This story was written by Keith Dawson for UBM DeusM’s community Web site Business Agility, sponsored by IBM. It is archived here for informational purposes only because the Business Agility site is no more. This material is Copyright 2012 by UBM DeusM.

Mobility and the Risks of BYOD

Evidence has been growing that every company needs a BYOD policy; here is some more of that.

A new survey of mobile consumers and IT leaders worldwide points up some of the concerns lurking in the BYOD trend.

According to the "Trusted Mobility Index" (PDF), a survey conducted by Juniper Networks among more than 4,000 mobile consumers and IT staff in the US, UK, Germany, China, and Japan, use of mobile devices is beyond widespread. Respondents in the survey own an average of three Internet-connected mobile devices -- smartphones, tablets, e-book readers, and portable video-game systems. Eighteen percent of them own five or more.

Of those who identified as business users, a striking 89 percent use their mobile devices to access critical work information. Among the IT leaders responding to the survey, 33 percent feel pressure from senior management to support a BYOD policy, 23 percent feel that pressure from the rank-and-file, and 43 percent say that both groups are agitating for BYOD.

Regardless of whether their company has a BYOD policy or not, 41 percent of those surveyed say they use their personal devices for work purposes without the company's permission.

The security threats alone from this widespread circumvention are obvious, and IT is aware of them (even if they may be in the dark about the extent of rank-and-file rule-breaking). Of the IT leaders surveyed, 41 percent are concerned about security breaches resulting from lost or stolen devices. Almost as many worry about the difficulty of managing many different types of devices, operating systems, and protocols. Concerns about employees introducing malware into the corporation trouble 32 percent of the IT respondents.

The worries about security are warranted. Worldwide, 30 percent of IT leaders report that their company has already experienced a security threat as a result of personal mobile devices accessing corporate data. In China, that figure is 69 percent.

To me the scariest figure in the survey was the 72 percent of people worldwide who use their mobile devices on open wireless networks -- or who don't know the difference between an open and a secured wireless network. Mash that figure together with the 76 percent who report using mobile devices to access sensitive data, such as online banking or personal medical information, and you've got trouble even before considering the risks to corporate data.
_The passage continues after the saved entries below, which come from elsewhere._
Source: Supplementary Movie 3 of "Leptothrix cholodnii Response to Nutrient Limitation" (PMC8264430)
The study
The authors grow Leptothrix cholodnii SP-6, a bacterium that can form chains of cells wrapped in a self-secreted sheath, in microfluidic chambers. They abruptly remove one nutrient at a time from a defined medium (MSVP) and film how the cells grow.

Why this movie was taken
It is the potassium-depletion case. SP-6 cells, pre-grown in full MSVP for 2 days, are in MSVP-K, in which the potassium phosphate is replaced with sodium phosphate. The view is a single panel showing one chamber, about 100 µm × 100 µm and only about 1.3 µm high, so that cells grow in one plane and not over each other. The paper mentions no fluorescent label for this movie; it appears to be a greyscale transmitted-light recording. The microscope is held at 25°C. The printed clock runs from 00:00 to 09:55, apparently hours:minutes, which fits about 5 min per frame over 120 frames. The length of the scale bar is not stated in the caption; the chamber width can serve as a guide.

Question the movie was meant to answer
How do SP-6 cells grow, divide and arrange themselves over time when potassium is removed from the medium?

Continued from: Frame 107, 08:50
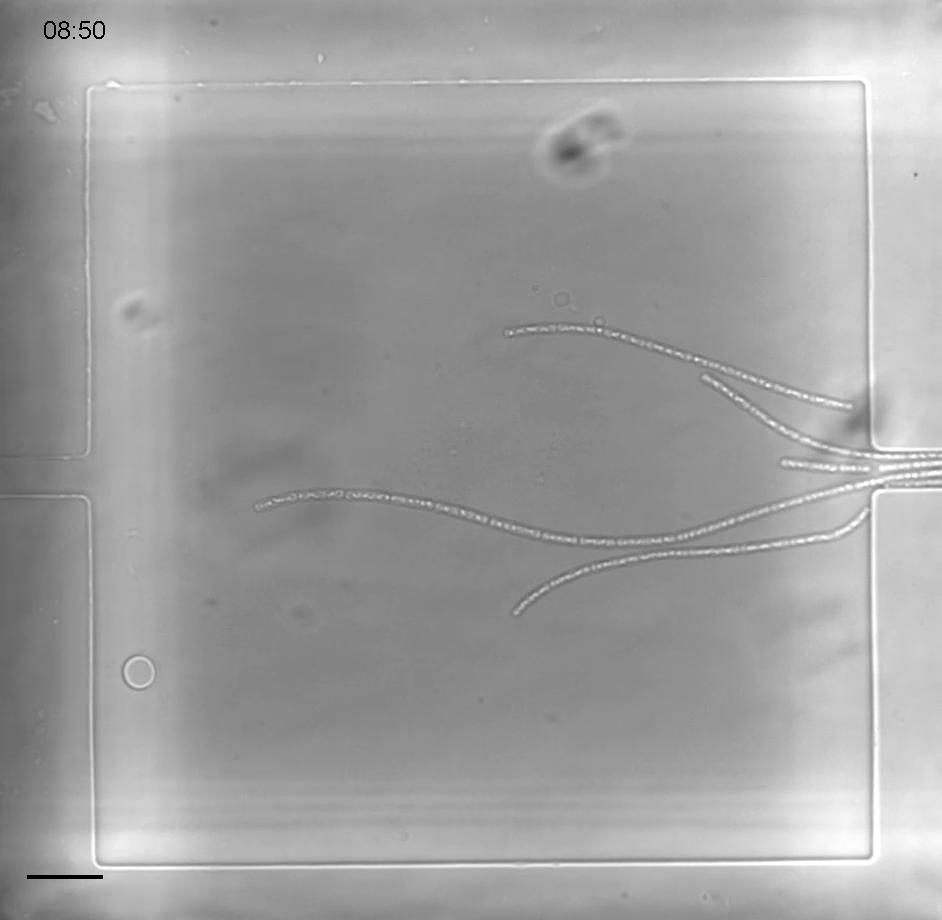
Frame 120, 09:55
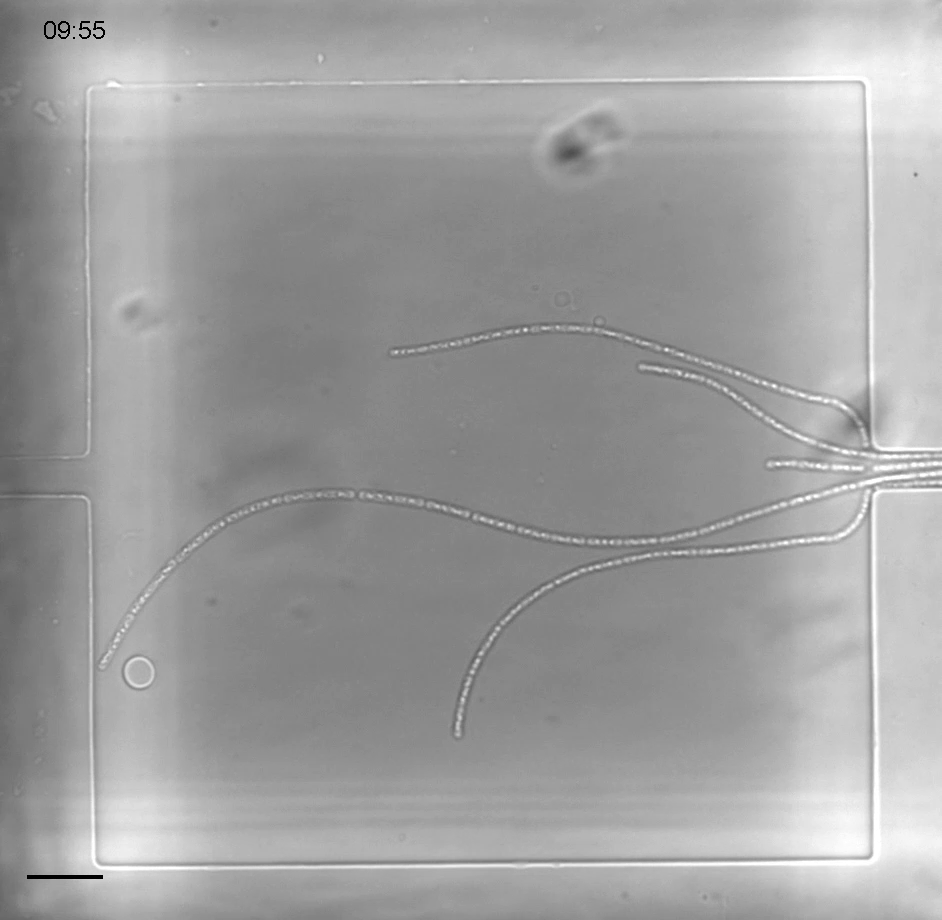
The free SP-6 chains are still growing nearly ten hours into potassium removal. In 65 minutes the resident lengthens from about 49 to at least 68 µm and the immigrant from about 47 to 65 µm, a doubling time near 135 minutes. The resident has grown about 18-fold, roughly four doublings, so the slow spells between 06:15 and 07:35 were not the start of a progressive potassium limitation. Trace potassium with efficient uptake, or a low requirement, are possible reasons.

The immigrant now repeats the resident's response to confinement. Its channel-facing pole reaches the wall around 09:10 and bends toward the mouth, while its free pole accelerates from about 1.5 to nearly 4 µm per 10 minutes. Blocking one end thus redirects elongation to the other. The resident's own blocked end has stopped at the edge of the mouth, beside the leading filament.

The leading filament's tip advances nearly 30 µm, curving across to the far wall and entering the gap beside the droplet. Growth within the chamber can supply this. These long chains stay joined and show no collapse. The middle filament is the exception: the gap at the mouth persists between its two parts, and the part ahead lengthens by only about 1 µm. A sheath that might bridge the gap remains unresolved.

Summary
Leptothrix cholodnii cells elongate, divide across the long axis and can stay joined as chains. Here that program ran for nearly ten hours without supplied potassium. The lone resident rod lengthened slowly at first, from 3.8 to 6 µm by 02:30, speeding up as it went. A second rod entered from the channel by 00:50. From about 03:45 both doubled roughly every 110–135 minutes, apart from short shared slow spells near 05:20, 06:25 and 07:25 from which they recovered. By 09:55 the resident had reached about 68 µm and the immigrant about 65 µm, both as flexible, joined chains. Filaments in the channel also advanced into the chamber, probably pushed by growth behind them. When the resident (about 08:20) and immigrant (about 09:10) met the wall, the blocked ends bent and the free ends sped up. In one channel filament a joint opened from about 07:45 and its front cells grew little. Repeated pale phases were focus changes, not lysis.

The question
The movie answers this largely. Growth continues for about four doublings (03:45, 07:15, 09:55). In the study's companion movie in full medium, chains start equally slowly and then double every 125–160 minutes, so potassium removal caused no visible growth defect on this time scale. Only two free chains were followed in each, so small effects could be missed. Division is readable indirectly: breaks between rows of granules halve the resident by about 03:45, quarter it by 06:10 and cut it into eighths by 08:50, in step with its length. Cells arrange themselves as single, unbranched, curving filaments. The long chains do not fragment, unlike those in the companion phosphorus-free movie, which come apart into spaced pieces. A sheath is not resolved. Without a potassium measurement, the movie cannot show whether trace potassium, scavenging or low need sustains growth; in other bacteria the KdpFABC pump supports survival when potassium is scarce (PMC7535926).

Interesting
First, the resident's breaks keep the same relative positions while it grows severalfold, even after one end is blocked. Growth is therefore spread evenly along the chain, and chains must slide lengthwise. Yet established parts hardly move sideways, so surface fibrils or a sheath may restrain them; drag could suffice. Track granules and test fibril-deficient mutants.

Second, the slow first two hours also occur in full medium, so they are probably recovery from loading and not a response to potassium loss. The later slow spells hit both rods together, last about 20 minutes, reverse, and mostly coincide with unsettled focus or illumination. A temperature change is my guess; log temperature to test it.

Third, the middle filament's front cells lengthen only about 20% after 07:35, while the free rods double, and a gap of over 1 µm opens behind them. They share the chamber with fast growers, so poor health of individual cells is likelier than shortage. A viability dye and a sheath stain would show whether they are dying, and whether a sheath still bridges the gap.

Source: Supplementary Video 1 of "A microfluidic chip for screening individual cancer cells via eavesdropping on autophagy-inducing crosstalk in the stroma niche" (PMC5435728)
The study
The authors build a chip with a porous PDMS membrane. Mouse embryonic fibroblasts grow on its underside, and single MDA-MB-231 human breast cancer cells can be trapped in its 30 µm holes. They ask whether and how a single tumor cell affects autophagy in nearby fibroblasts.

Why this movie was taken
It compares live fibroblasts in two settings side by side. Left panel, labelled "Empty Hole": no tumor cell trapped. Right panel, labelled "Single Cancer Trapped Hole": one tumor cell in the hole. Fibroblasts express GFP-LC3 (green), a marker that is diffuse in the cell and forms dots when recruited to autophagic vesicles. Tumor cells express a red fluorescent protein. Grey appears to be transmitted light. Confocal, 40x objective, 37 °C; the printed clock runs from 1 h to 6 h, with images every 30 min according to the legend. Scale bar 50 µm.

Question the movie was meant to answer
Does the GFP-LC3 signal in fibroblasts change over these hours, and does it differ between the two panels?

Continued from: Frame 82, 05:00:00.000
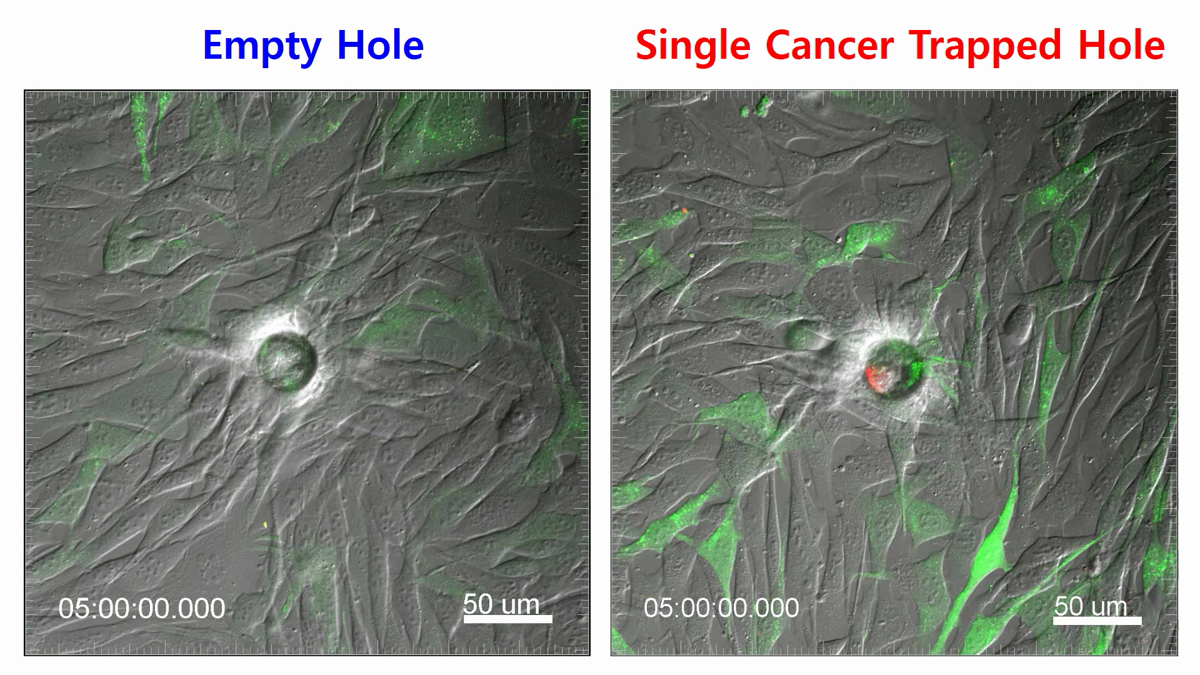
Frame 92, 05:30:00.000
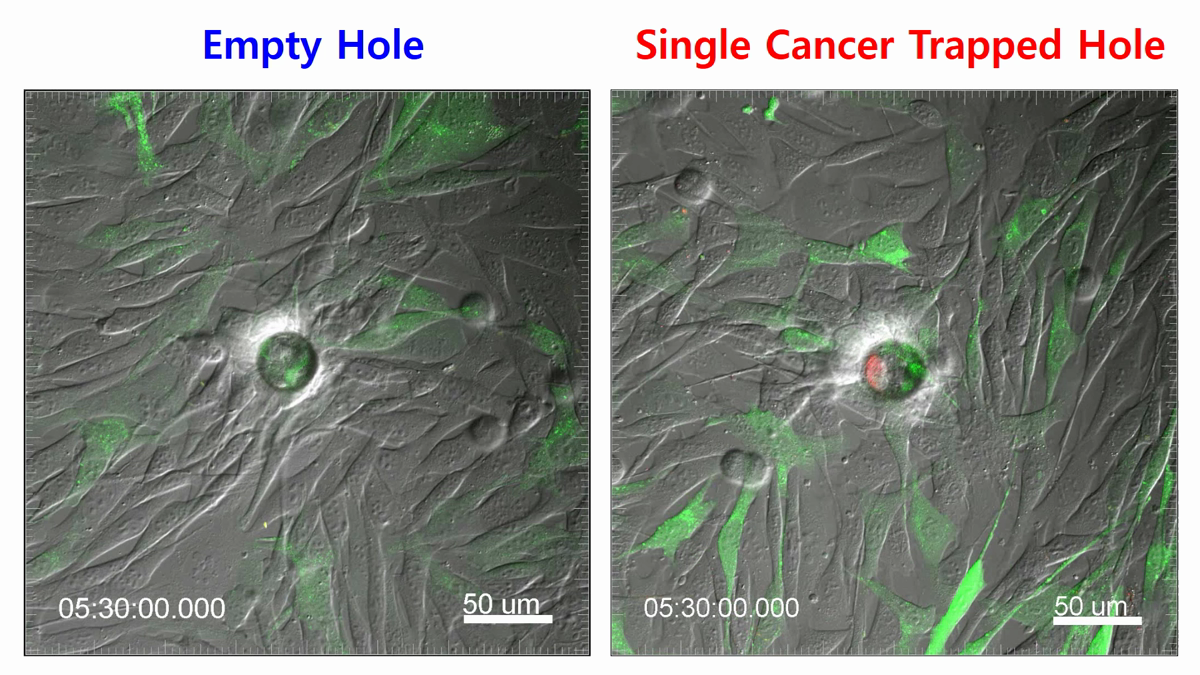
The fibroblast at the occupied hole has withdrawn most of the branched processes it had over the rim, leaving a short remnant, while its GFP-LC3 inside now forms broader clumps along the wall. It is probably drawing itself into the hole, though some processes may only have left focus. The tumor cell's reporter stays on the opposite wall, still separated by a gap. GFP-LC3 also brightens inside the empty hole, so fibroblasts probably enter holes without a tumor cell.

The rounded fibroblast on the occupied hole's flank has respread into a brighter, dotted oval, making lasting detachment unlikely. The dots could mean more autophagosomes or simply a return to focus. The distant bright spindle cell has moved its body away from the hole, trailing a thin tail; its signal remains diffuse.

In the empty-hole layer, fibroblasts away from the hole brighten and their visible dots roughly double, so a tumor cell is not needed for a dotted pattern. Fine cell detail is now nearly as sharp as at the start, so regained focus could explain part of this. Cells within about 55 µm of the empty hole do not share the gain. New round cells appear in both layers, including a pair near the trapped cell, probably dividing.

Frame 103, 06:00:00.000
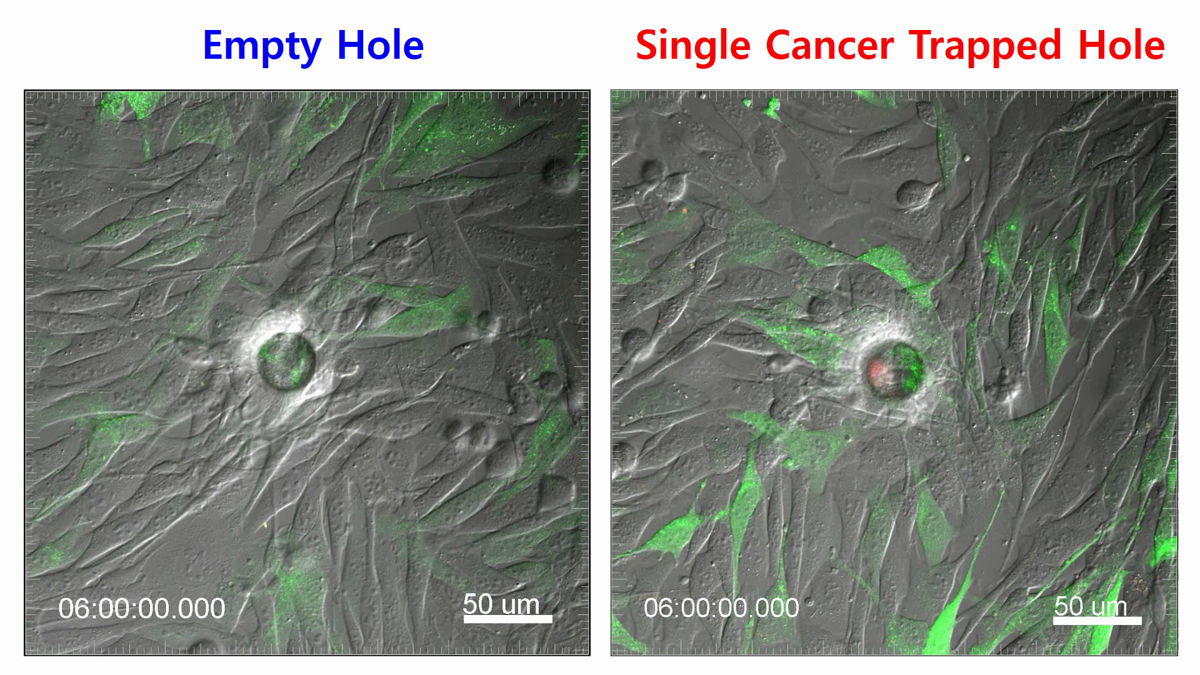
Fibroblasts closest to the trapped cell end the movie clearly dotted. The flank cell has spread from its oval into a broader sheet with more visible dots; since thinning should uncrowd vesicles, this favours real autophagosomes over a thickness effect, though the flank only regains its 3.5 h level. The cell above has stretched toward the rim and also carries dots, as do fibroblasts farther away. Fine cell detail is about as sharp as at 1 h, and dots within about 55 µm of the tumor cell have risen from 16 to 39, so focus alone explains this poorly. Local control remains unproven, and more formation and slower clearance would look alike without a lysosomal block.

Inside the hole, GFP-LC3 gathers along the wall and the remnant outside has almost gone, consistent with the fibroblast drawing in, but a faint dotted sheet now lies beside the rim, so part of a fibroblast may still be outside. The tumor cell's reporter is dimmer and smaller, probably from reshaping or depth; contact is still unresolved.

Around the empty hole, one flank fibroblast becomes broader and brighter but mostly diffuse, and distant cells stay dotted. Clear signal covers only about 3% of the area within 55 µm, against 25% around the tumor cell, so the layers differ most close to the holes. The round pair near the trapped cell has gone, probably respread daughters, and new round cells appear in both layers.

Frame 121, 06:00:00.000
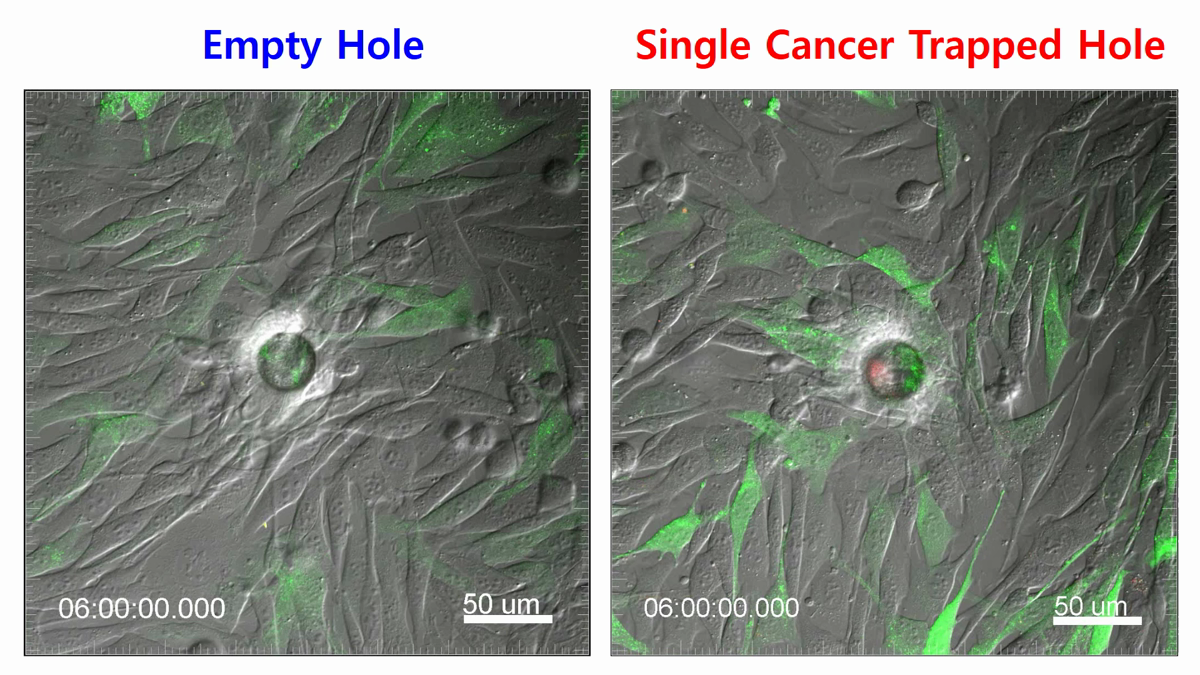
Neither fibroblast layer changes here: the clock still reads 6 h and every cell, GFP-LC3 dot and tumor-cell outline matches the previous frame, so this is the last time point held on screen rather than evidence that autophagy has reached a plateau.

The end state therefore stands as described. Fibroblasts near the trapped tumor cell carry many GFP-LC3 dots, but so do some farther from it and several distant cells in the empty-hole layer. Across the movie, signal in the empty-hole layer fell to a low at about 3 h and then returned in distant cells by 5.5 to 6 h, but not beside the hole. Fibroblasts around the tumor cell kept or gained signal overall, with a dip beside it at 4.5 to 5 h. That is compatible with a tumor-cell effect on autophagy, but uneven reporter expression, focus and cell movement or shape could produce much of the difference. Testing it would need dot counts per cell against distance from the hole, repeated over many holes, and a lysosomal block to separate autophagosome formation from slower clearance.

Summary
Mouse fibroblasts form a motile, dividing layer beneath a porous membrane, beside either an empty hole or one holding a breast cancer cell. In autophagy generally, LC3 moves from cytosol onto forming autophagosomes, so GFP-LC3 dots reflect formation minus lysosomal clearance.

At 1 h both layers show mostly diffuse signal with fine dots and very uneven brightness. By 1.5 h labelled cells around the empty hole dim, reaching a low at about 3 h; distant cells brighten again from 4.5 h and are clearly dotted by 5.5–6 h, but cells beside the hole stay dim. In the occupied layer, dots become clearer at 1.5 h, near and far. Signal beside the tumor cell peaks at about 3 h, dips at 4.5–5 h as cells round, thin or move, and returns with many dots by 6 h.

The tumor cell's reporter becomes conspicuous by 2 h, then shifts along the wall and changes shape. Opposite it, GFP-LC3 gathers, probably in a fibroblast that extends branched processes over the rim at 5 h and withdraws most by 5.5 h. Rounding and probable divisions occur in both layers.

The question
Partly. GFP-LC3 signal changes in both panels, and the panels differ, most clearly close to the holes. Within about 55 µm, clear signal covers a similar area at 1 h (about 15% empty, 16% occupied); it stays below 10% beside the empty hole from 1.5 h and ends at about 3%, against 25% around the tumor cell. Visible dots there go from 16 to 39 beside the tumor cell but stay at three or fewer beside the empty hole. Farther than about 100 µm, dots rise in both layers, so dots alone do not mark a tumor-cell effect. The empty-hole layer loses and regains fine cell detail in step with its dots, so focus explains part of its time course; detail is similarly sharp at 1 and 6 h in both layers, which makes those end points the fairest comparison. With one hole per condition, few labelled cells and cells moving in and out, the movie fits a tumor-cell effect but cannot establish it or show altered autophagic flux.

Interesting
1. Fibroblasts probably enter the holes. GFP-LC3 reappears inside the empty hole at 3.5 h, as a cell edge crosses its mouth, and stays to 6 h; branched processes cross the occupied rim at 5 h. This could mean fibroblasts explore pore edges, allowing contact as well as secreted signalling. Moderately sure for both. Test with a membrane dye, z-stacks and many holes.

2. Dot visibility seems tied to cell shape. On the occupied hole's flank, visible dots fall from about 20 at 3.5 h to almost none by 5 h while a cell is rounded, then return to about 20 as it respreads. Rounding may hide or move vesicles out of focus, or adhesion may influence autophagy. Low to moderate confidence. Test with 3D dot counts, cell volume, micropatterned shapes and a lysosomal block.

3. The tumor cell's neighbours move and reshape within hours, so each fibroblast's exposure may be brief. Responding cells could carry a response away, which might explain some distant dots, although distant dots also rise without a tumor cell. Movement is clear; a carried response is speculative. Test by tracking nuclei and relating each cell's dots to its distance history.

People don't know yet whether they can trust the security of their mobile devices; most (63 percent) have not made up their minds on the question. Just 15 percent have a great deal of confidence in their devices' security, while 18 percent have little or no confidence. And among those who are confident, that confidence may be misplaced: 63 percent trust their service providers to protect their data. The Verizons and AT&Ts of the world do not believe that is their job.

Though the Juniper survey didn't cover it, CIO.com explored the subject of legal risks arising from BYOD policies, both for the corporation and for workers. The upshot is that BYOD policies need to spell out rights and responsibilities for both sides. Employees need to know what fraction of privacy they are giving up for the privilege of mixing business and personal on a single device. The corporation needs to know what it can and cannot do, for instance, with data it discovers while searching an employee device for security purposes.

The upshot of all of this is clear enough. You need a BYOD policy, and you need one that is carefully thought-out and crafted, with an eye for the legal corner cases.